§ **What to produce**:
Copy out exactly the lines below that run from the one holding "Micropipette chemotaxis assays" to the one holding "Frame 25, 12.0 min", keeping both of those lines and no others.

§ **Records for processing**:
******
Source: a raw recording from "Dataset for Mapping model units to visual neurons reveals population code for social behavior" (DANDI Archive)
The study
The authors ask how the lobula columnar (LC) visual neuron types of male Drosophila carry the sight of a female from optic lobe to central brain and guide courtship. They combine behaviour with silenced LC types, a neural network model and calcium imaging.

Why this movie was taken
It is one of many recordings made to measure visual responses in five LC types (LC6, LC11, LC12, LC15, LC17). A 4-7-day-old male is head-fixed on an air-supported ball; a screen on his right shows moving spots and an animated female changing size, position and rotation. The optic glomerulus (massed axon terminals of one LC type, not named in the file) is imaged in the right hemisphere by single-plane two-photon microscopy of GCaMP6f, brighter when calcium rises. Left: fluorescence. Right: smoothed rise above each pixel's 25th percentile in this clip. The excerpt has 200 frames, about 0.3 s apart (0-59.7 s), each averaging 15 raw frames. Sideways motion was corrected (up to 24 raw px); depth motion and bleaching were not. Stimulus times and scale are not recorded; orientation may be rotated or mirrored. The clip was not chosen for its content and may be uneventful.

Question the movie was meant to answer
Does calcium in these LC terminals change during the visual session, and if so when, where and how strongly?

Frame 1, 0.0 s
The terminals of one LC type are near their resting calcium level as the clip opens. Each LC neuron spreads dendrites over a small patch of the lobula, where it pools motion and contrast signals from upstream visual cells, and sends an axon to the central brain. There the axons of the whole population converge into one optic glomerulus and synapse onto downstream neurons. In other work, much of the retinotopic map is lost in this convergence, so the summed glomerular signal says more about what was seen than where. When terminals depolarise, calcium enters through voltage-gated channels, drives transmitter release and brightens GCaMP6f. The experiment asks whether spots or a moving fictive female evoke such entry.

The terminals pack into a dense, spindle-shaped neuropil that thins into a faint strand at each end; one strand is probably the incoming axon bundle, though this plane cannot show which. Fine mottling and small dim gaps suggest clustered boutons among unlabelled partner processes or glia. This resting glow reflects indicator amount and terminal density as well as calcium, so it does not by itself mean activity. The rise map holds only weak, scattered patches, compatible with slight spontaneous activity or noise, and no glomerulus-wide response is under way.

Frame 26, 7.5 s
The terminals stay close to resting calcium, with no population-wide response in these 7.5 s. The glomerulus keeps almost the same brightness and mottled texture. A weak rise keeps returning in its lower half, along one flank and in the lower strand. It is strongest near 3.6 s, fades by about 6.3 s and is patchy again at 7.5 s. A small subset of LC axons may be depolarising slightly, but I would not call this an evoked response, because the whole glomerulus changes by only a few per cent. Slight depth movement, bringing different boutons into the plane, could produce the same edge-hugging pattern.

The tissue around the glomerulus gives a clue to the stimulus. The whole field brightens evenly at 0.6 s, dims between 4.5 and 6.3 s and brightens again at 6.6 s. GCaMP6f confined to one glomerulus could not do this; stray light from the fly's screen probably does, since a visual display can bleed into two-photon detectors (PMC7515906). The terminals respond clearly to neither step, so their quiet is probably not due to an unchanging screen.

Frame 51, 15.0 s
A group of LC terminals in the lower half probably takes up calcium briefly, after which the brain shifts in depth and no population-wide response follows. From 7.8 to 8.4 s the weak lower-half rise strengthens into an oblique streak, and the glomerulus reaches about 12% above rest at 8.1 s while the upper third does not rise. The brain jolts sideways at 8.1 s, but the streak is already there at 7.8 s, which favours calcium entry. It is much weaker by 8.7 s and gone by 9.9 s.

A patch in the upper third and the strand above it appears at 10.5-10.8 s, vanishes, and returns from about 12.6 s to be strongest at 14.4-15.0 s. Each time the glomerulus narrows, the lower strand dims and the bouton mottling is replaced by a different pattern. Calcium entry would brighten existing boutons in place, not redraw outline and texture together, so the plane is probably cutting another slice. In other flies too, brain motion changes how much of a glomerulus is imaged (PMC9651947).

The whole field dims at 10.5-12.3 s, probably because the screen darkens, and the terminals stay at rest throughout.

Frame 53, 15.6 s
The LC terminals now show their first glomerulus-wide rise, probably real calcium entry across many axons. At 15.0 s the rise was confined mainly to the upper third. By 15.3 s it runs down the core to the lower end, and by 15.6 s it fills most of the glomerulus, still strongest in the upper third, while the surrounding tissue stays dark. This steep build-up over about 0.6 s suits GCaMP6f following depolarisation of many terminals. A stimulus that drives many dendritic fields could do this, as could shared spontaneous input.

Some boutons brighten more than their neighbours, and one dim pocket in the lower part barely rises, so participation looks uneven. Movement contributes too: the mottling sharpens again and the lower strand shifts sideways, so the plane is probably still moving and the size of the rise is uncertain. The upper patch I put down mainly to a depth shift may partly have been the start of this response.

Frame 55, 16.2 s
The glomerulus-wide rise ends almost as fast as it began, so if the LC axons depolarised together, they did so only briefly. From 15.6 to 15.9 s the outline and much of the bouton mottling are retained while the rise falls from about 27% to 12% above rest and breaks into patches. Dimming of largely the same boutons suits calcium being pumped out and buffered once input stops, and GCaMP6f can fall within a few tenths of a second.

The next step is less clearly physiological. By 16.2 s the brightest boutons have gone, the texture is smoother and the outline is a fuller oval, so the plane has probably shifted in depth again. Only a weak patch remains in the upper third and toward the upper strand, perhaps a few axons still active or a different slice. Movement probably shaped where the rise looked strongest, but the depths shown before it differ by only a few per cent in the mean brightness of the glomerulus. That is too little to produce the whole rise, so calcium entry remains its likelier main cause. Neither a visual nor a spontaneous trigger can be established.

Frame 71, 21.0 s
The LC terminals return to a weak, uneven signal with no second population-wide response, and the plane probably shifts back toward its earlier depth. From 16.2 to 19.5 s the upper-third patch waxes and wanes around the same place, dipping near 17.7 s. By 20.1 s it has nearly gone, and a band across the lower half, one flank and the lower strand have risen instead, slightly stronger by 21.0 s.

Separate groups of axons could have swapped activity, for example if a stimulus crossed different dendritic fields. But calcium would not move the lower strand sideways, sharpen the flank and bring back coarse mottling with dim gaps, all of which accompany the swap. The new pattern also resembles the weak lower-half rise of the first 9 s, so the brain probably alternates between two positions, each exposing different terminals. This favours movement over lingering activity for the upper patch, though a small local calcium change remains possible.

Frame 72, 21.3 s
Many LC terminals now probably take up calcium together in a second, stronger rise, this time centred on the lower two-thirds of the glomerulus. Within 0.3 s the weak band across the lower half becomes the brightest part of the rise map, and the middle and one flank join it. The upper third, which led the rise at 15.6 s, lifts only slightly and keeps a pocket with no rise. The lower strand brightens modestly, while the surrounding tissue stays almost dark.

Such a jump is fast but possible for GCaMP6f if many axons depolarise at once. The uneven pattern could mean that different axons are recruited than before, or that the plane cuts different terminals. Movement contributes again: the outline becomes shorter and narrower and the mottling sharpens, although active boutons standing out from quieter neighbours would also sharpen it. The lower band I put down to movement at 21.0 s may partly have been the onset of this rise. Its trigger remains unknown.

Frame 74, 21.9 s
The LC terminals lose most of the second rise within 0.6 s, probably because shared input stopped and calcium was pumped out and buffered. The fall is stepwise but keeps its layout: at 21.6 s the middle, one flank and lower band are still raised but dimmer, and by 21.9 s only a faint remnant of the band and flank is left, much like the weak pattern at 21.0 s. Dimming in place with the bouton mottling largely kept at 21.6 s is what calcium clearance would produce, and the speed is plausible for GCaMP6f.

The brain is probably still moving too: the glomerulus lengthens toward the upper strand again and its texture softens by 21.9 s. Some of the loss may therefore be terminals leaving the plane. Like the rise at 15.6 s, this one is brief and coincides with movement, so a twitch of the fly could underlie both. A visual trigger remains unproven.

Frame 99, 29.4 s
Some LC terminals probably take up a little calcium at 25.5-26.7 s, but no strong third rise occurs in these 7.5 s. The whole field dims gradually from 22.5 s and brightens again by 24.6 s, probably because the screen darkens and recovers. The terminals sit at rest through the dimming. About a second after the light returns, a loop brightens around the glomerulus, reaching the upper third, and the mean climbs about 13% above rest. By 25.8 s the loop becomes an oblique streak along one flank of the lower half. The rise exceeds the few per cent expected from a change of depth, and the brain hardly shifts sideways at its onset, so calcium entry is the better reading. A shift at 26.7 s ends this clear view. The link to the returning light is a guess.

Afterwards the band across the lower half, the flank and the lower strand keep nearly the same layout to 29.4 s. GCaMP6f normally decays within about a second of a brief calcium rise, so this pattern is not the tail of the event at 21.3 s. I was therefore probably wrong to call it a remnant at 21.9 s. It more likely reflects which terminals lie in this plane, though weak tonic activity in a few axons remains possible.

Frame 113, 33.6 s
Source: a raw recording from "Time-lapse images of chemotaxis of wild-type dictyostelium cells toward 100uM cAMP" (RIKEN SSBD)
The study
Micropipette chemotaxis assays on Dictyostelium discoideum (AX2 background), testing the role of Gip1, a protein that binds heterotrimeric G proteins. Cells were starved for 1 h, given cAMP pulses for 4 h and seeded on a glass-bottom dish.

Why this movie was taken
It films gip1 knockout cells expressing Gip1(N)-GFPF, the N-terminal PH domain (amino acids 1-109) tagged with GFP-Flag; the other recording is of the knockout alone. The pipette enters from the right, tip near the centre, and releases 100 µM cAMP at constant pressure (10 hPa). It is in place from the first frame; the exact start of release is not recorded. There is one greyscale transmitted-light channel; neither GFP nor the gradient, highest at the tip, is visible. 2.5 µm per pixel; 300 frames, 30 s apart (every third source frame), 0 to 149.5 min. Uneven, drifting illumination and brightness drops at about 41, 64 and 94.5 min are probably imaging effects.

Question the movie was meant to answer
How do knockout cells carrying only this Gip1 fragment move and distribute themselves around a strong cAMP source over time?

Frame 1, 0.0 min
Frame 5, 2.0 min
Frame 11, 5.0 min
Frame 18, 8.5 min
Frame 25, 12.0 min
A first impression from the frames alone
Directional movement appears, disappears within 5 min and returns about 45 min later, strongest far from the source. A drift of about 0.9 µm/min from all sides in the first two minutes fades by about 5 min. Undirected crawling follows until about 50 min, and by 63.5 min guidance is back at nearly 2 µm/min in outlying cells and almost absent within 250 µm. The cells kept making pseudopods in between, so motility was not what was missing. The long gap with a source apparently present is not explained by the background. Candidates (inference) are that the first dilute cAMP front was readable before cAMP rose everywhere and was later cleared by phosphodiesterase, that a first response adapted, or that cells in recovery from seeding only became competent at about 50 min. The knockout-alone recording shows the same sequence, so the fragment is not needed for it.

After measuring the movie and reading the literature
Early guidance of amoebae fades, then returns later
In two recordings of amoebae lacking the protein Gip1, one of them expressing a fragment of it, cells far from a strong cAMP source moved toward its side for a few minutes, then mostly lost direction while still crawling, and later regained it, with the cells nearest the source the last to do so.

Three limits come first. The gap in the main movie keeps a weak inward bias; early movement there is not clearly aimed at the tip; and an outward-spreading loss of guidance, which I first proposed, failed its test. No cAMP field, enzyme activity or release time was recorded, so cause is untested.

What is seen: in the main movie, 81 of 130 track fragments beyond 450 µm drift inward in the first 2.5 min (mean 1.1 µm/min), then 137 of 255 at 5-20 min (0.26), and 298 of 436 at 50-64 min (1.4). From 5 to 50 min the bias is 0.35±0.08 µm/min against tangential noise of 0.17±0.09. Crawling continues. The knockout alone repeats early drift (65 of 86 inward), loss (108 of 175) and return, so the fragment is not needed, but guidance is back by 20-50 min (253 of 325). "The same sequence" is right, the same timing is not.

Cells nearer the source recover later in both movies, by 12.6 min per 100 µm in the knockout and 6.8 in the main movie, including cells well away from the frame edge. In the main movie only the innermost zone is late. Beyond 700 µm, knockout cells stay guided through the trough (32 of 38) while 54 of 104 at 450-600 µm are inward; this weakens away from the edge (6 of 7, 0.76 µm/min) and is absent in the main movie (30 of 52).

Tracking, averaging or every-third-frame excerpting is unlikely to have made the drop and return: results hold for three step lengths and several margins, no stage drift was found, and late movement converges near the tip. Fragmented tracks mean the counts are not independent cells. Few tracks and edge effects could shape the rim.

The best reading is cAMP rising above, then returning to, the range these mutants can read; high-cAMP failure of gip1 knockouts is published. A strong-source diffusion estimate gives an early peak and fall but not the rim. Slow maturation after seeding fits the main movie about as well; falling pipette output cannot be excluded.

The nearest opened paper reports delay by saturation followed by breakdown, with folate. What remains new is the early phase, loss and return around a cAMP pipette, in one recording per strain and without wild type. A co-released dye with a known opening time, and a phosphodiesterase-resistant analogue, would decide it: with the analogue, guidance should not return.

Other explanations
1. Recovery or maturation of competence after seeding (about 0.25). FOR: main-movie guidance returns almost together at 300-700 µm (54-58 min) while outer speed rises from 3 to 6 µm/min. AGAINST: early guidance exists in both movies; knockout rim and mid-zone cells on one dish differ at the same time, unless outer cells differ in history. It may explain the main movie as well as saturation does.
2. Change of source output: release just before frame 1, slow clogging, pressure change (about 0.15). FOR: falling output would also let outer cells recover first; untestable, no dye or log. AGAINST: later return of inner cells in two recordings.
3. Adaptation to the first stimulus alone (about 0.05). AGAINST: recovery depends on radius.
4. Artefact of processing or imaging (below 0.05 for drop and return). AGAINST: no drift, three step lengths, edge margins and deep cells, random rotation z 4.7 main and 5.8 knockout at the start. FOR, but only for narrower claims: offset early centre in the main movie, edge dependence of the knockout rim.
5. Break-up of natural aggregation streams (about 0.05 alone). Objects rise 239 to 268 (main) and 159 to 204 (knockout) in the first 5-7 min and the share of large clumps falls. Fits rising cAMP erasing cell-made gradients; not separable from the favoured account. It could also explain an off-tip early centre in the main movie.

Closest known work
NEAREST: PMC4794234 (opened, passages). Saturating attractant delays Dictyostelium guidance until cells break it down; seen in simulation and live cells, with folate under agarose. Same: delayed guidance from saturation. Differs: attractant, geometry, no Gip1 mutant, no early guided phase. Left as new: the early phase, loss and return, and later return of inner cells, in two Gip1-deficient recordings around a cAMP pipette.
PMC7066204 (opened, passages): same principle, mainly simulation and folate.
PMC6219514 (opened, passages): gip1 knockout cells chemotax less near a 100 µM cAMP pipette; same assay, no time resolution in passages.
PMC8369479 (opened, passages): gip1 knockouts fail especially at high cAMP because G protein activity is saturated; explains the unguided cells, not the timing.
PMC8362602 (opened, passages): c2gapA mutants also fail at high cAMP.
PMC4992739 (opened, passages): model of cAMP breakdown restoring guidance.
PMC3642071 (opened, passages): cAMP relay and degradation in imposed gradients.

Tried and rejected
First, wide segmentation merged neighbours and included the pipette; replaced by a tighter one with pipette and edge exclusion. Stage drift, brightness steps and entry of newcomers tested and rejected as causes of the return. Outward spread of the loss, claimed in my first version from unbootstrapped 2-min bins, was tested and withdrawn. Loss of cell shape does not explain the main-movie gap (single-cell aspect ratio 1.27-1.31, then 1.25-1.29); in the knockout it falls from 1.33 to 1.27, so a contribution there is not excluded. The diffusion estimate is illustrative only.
******
§ **Task output**:
Micropipette chemotaxis assays on Dictyostelium discoideum (AX2 background), testing the role of Gip1, a protein that binds heterotrimeric G proteins. Cells were starved for 1 h, given cAMP pulses for 4 h and seeded on a glass-bottom dish.

Why this movie was taken
It films gip1 knockout cells expressing Gip1(N)-GFPF, the N-terminal PH domain (amino acids 1-109) tagged with GFP-Flag; the other recording is of the knockout alone. The pipette enters from the right, tip near the centre, and releases 100 µM cAMP at constant pressure (10 hPa). It is in place from the first frame; the exact start of release is not recorded. There is one greyscale transmitted-light channel; neither GFP nor the gradient, highest at the tip, is visible. 2.5 µm per pixel; 300 frames, 30 s apart (every third source frame), 0 to 149.5 min. Uneven, drifting illumination and brightness drops at about 41, 64 and 94.5 min are probably imaging effects.

Question the movie was meant to answer
How do knockout cells carrying only this Gip1 fragment move and distribute themselves around a strong cAMP source over time?

Frame 1, 0.0 min
Frame 5, 2.0 min
Frame 11, 5.0 min
Frame 18, 8.5 min
Frame 25, 12.0 min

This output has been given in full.